Could you repeat the listing exactly, leaving out the pictures?

################

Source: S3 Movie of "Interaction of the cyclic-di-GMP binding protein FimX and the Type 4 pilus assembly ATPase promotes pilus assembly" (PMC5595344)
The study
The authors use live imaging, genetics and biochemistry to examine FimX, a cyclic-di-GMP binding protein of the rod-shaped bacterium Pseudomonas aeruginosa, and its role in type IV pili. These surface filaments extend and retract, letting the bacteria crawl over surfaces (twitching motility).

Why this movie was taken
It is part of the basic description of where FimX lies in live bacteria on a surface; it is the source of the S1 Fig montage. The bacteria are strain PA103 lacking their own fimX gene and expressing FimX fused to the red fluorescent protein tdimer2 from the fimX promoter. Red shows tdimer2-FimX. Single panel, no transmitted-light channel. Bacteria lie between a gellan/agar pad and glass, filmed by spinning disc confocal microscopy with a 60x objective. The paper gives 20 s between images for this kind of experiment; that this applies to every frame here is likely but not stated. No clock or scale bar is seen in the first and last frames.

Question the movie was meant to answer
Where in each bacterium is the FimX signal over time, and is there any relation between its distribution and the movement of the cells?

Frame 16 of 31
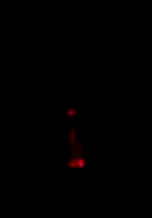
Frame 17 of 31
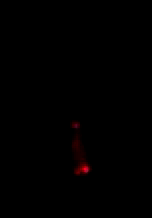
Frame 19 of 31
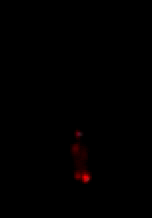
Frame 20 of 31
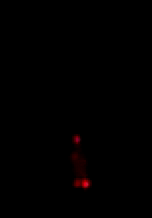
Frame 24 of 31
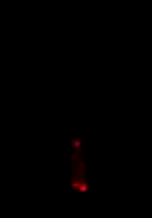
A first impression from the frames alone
The third rod seems to hop between two fixed docking positions, visiting the second one briefly before settling there. Seen: through frame 16 the third rod's focus stays about 6.4 cell widths behind the middle rod's front. In 17 it lies about 5.6 widths behind the outer rod's front. In 18 it returns to the old spacing behind the middle rod, and in 19 it is again about 5.6 widths behind the outer rod, a spacing held with little change through 27. The notes read 17-18 as a surge and recoil, but the spacing in 17 already matches the final one. Inference: the rod may switch between two preferred contacts, end to end with one neighbour or the other, rather than sliding continuously. Adhesive poles, pili attached to a neighbour's rear pole, or simple end-to-end steric contact could each give discrete stops. The match in 17 could be chance.

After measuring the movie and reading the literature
A towed bacterium swaps which neighbour it trails
In the one moving trio filmed, the rear cell first kept a fixed distance behind one neighbour and, after a lurch forward and back, a fixed distance behind the other; during the lurch it was not visibly in its final place, so this looks more like rods jostling end to end than a cell hopping between two docking sites.

What cannot be tested comes first: there are no cell outlines, no labelled pili and only one event, so the cause of the spacing is inferred.

Three Pseudomonas rods move together. Two lie side by side with bright FimX at their leading poles; a third trails, its visible FimX at its rear. The source paper shows this third rod in S1 Fig as a cell being pulled.

The reader's numbers hold. In 9 of 9 frames (9-16, 18) the third rod's focus stays 51.1 +/- 0.6 px behind the middle rod's front, while its distance to the outer rod's front varies more (54.6 +/- 2.6). In 9 of 9 frames (19-27) this reverses: 44.5 +/- 0.7 px to the outer rod, 41.3 +/- 1.5 to the middle one. The contrast before the swap weakens to p = 0.06 without frames 9-10. Frame 17 gives 44.7 px to the outer rod; frame 18 returns to 51.2 behind the middle one. The third rod jumps forward, back and forward again.

A dim second focus stays about 28 px behind the middle rod's front, so it marks that rod's rear. In frames 2-4, when the third rod lies beside the others, it measures about 21-22 px from focus to front edge. The outer rod's rear edge lies 19-22 px behind its front. Contact thus predicts about 52-53 and 40-44 px; 51.1 and 44.5 are seen. Packing end to end roughly explains both stops, though the second is slightly long, leaving room for a small gap or link. From frame 19 the lane behind the outer rod is filled in 9 of 9 frames, against 0 of 10 before; part of that light may come from its neighbour, as it is brighter than the third rod's earlier mid-body.

Frame 17 is where the hopping reading weakens. That lane is nearly empty and the third rod's body still lies in the middle rod's lane. Its 45.8 px to the middle rod fits neither plateau, and the outer rod had fallen behind the middle one; at the usual offset the distance would be 48.7 px. Against this, whole-frame correlation places 17 nearer to 19-20 than to 16 or 18, and a glancing touch cannot be excluded. I read a partial slip, a recoil, then a successful slip. Frames 2-4 pass through other spacings, so these are not the only positions.

S2 and S4 are the same pixels; neither they nor S1 shows a comparable trio. Steric entrainment of twitching rods is known from simulation and jerky pilus motion from single cells. What is left as new is one measured change of neighbour; the frame-17 docking visit is not supported.

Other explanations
1. Pilus or adhesive attachment to a neighbour's rear pole sets the spacing (about 13%). For: the follower keeps up through surges and recoils; T-R slightly exceeds contact. Against: rod lengths nearly suffice; its visible FimX focus is at the trailing pole. Untested: pili are not labelled.
2. Continuous sliding with no preferred spacing (about 10%). For: frames 2-4 pass through 33-40 px, and 17 has T-L 45.8. Against: two flat plateaus, 9 of 9 frames each, with the tight reference swapping.
3. True two-state docking with a visit in frame 17 (about 8%). For: T-R 44.7 equals the later 44.5; 18 returns to plateau 1. Against: T-L is off plateau 2, the outer lane is nearly empty, R is displaced. One frame cannot exclude chance.
4. Measurement or movie artefact (about 4%). For: small, display-clipped file, fading foci. Against: errors of 0.2 px or less against 5-10 px changes; S1 Fig shows both arrangements.

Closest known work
Nearest: PMC5595344 (source, opened in passages): same cell shown being pulled; left as new, only the fixed spacing and the change of neighbour, 1 event.
PMC7330051 (opened, passages): simulated twitching rods align and move in clusters through excluded volume alone, entraining neighbours. Same proposed mechanism; no end-to-end stops in the passages read.
PMC4263163 (opened, passages): single P. aeruginosa cells alternate slow pulls and fast slingshots. Same jerky motion; single cells.
PMC11868832 (opened, passages): wild-type collisions show more touch-turn than touch-upright. Same species and contact; no trailing.
PMC5253354 (opened, passages): furrow following and rafts. Same collective setting; larger scale.

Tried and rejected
Field drift as cause of the lurch: rejected, T moves against L and R. M as the third rod's front: rejected, M-L stays constant across the swap. Frame 17 as a visit behind the outer rod: not supported; the lane test finds the filled lane in 9 of 9 later frames but not in 17. Added on re-check: third rod's length measured independently; contact roughly predicts both spacings, but T-R runs 0.5-4.5 px long, so confidence was lowered from 75% to 65%. A gap test along T-M and T-R was inconclusive: the third rod's body is too dim to separate from a gap. Replication: none. Whole-frame correlation of 17 favours 20 (0.91) and 19 (0.81) over 16 and 18 (0.66, 0.70): this goes against my reading of 17; I give it little weight because the frames are aligned on the front foci and the crop includes T, so it mainly restates the T-to-front distance.

################

- Result of this exercise
Source: S3 Movie of "Interaction of the cyclic-di-GMP binding protein FimX and the Type 4 pilus assembly ATPase promotes pilus assembly" (PMC5595344)
The study
The authors use live imaging, genetics and biochemistry to examine FimX, a cyclic-di-GMP binding protein of the rod-shaped bacterium Pseudomonas aeruginosa, and its role in type IV pili. These surface filaments extend and retract, letting the bacteria crawl over surfaces (twitching motility).

Why this movie was taken
It is part of the basic description of where FimX lies in live bacteria on a surface; it is the source of the S1 Fig montage. The bacteria are strain PA103 lacking their own fimX gene and expressing FimX fused to the red fluorescent protein tdimer2 from the fimX promoter. Red shows tdimer2-FimX. Single panel, no transmitted-light channel. Bacteria lie between a gellan/agar pad and glass, filmed by spinning disc confocal microscopy with a 60x objective. The paper gives 20 s between images for this kind of experiment; that this applies to every frame here is likely but not stated. No clock or scale bar is seen in the first and last frames.

Question the movie was meant to answer
Where in each bacterium is the FimX signal over time, and is there any relation between its distribution and the movement of the cells?

Frame 16 of 31
Frame 17 of 31
Frame 19 of 31
Frame 20 of 31
Frame 24 of 31
A first impression from the frames alone
The third rod seems to hop between two fixed docking positions, visiting the second one briefly before settling there. Seen: through frame 16 the third rod's focus stays about 6.4 cell widths behind the middle rod's front. In 17 it lies about 5.6 widths behind the outer rod's front. In 18 it returns to the old spacing behind the middle rod, and in 19 it is again about 5.6 widths behind the outer rod, a spacing held with little change through 27. The notes read 17-18 as a surge and recoil, but the spacing in 17 already matches the final one. Inference: the rod may switch between two preferred contacts, end to end with one neighbour or the other, rather than sliding continuously. Adhesive poles, pili attached to a neighbour's rear pole, or simple end-to-end steric contact could each give discrete stops. The match in 17 could be chance.

After measuring the movie and reading the literature
A towed bacterium swaps which neighbour it trails
In the one moving trio filmed, the rear cell first kept a fixed distance behind one neighbour and, after a lurch forward and back, a fixed distance behind the other; during the lurch it was not visibly in its final place, so this looks more like rods jostling end to end than a cell hopping between two docking sites.

What cannot be tested comes first: there are no cell outlines, no labelled pili and only one event, so the cause of the spacing is inferred.

Three Pseudomonas rods move together. Two lie side by side with bright FimX at their leading poles; a third trails, its visible FimX at its rear. The source paper shows this third rod in S1 Fig as a cell being pulled.

The reader's numbers hold. In 9 of 9 frames (9-16, 18) the third rod's focus stays 51.1 +/- 0.6 px behind the middle rod's front, while its distance to the outer rod's front varies more (54.6 +/- 2.6). In 9 of 9 frames (19-27) this reverses: 44.5 +/- 0.7 px to the outer rod, 41.3 +/- 1.5 to the middle one. The contrast before the swap weakens to p = 0.06 without frames 9-10. Frame 17 gives 44.7 px to the outer rod; frame 18 returns to 51.2 behind the middle one. The third rod jumps forward, back and forward again.

A dim second focus stays about 28 px behind the middle rod's front, so it marks that rod's rear. In frames 2-4, when the third rod lies beside the others, it measures about 21-22 px from focus to front edge. The outer rod's rear edge lies 19-22 px behind its front. Contact thus predicts about 52-53 and 40-44 px; 51.1 and 44.5 are seen. Packing end to end roughly explains both stops, though the second is slightly long, leaving room for a small gap or link. From frame 19 the lane behind the outer rod is filled in 9 of 9 frames, against 0 of 10 before; part of that light may come from its neighbour, as it is brighter than the third rod's earlier mid-body.

Frame 17 is where the hopping reading weakens. That lane is nearly empty and the third rod's body still lies in the middle rod's lane. Its 45.8 px to the middle rod fits neither plateau, and the outer rod had fallen behind the middle one; at the usual offset the distance would be 48.7 px. Against this, whole-frame correlation places 17 nearer to 19-20 than to 16 or 18, and a glancing touch cannot be excluded. I read a partial slip, a recoil, then a successful slip. Frames 2-4 pass through other spacings, so these are not the only positions.

S2 and S4 are the same pixels; neither they nor S1 shows a comparable trio. Steric entrainment of twitching rods is known from simulation and jerky pilus motion from single cells. What is left as new is one measured change of neighbour; the frame-17 docking visit is not supported.

Other explanations
1. Pilus or adhesive attachment to a neighbour's rear pole sets the spacing (about 13%). For: the follower keeps up through surges and recoils; T-R slightly exceeds contact. Against: rod lengths nearly suffice; its visible FimX focus is at the trailing pole. Untested: pili are not labelled.
2. Continuous sliding with no preferred spacing (about 10%). For: frames 2-4 pass through 33-40 px, and 17 has T-L 45.8. Against: two flat plateaus, 9 of 9 frames each, with the tight reference swapping.
3. True two-state docking with a visit in frame 17 (about 8%). For: T-R 44.7 equals the later 44.5; 18 returns to plateau 1. Against: T-L is off plateau 2, the outer lane is nearly empty, R is displaced. One frame cannot exclude chance.
4. Measurement or movie artefact (about 4%). For: small, display-clipped file, fading foci. Against: errors of 0.2 px or less against 5-10 px changes; S1 Fig shows both arrangements.

Closest known work
Nearest: PMC5595344 (source, opened in passages): same cell shown being pulled; left as new, only the fixed spacing and the change of neighbour, 1 event.
PMC7330051 (opened, passages): simulated twitching rods align and move in clusters through excluded volume alone, entraining neighbours. Same proposed mechanism; no end-to-end stops in the passages read.
PMC4263163 (opened, passages): single P. aeruginosa cells alternate slow pulls and fast slingshots. Same jerky motion; single cells.
PMC11868832 (opened, passages): wild-type collisions show more touch-turn than touch-upright. Same species and contact; no trailing.
PMC5253354 (opened, passages): furrow following and rafts. Same collective setting; larger scale.

Tried and rejected
Field drift as cause of the lurch: rejected, T moves against L and R. M as the third rod's front: rejected, M-L stays constant across the swap. Frame 17 as a visit behind the outer rod: not supported; the lane test finds the filled lane in 9 of 9 later frames but not in 17. Added on re-check: third rod's length measured independently; contact roughly predicts both spacings, but T-R runs 0.5-4.5 px long, so confidence was lowered from 75% to 65%. A gap test along T-M and T-R was inconclusive: the third rod's body is too dim to separate from a gap. Replication: none. Whole-frame correlation of 17 favours 20 (0.91) and 19 (0.81) over 16 and 18 (0.66, 0.70): this goes against my reading of 17; I give it little weight because the frames are aligned on the front foci and the crop includes T, so it mainly restates the T-to-front distance.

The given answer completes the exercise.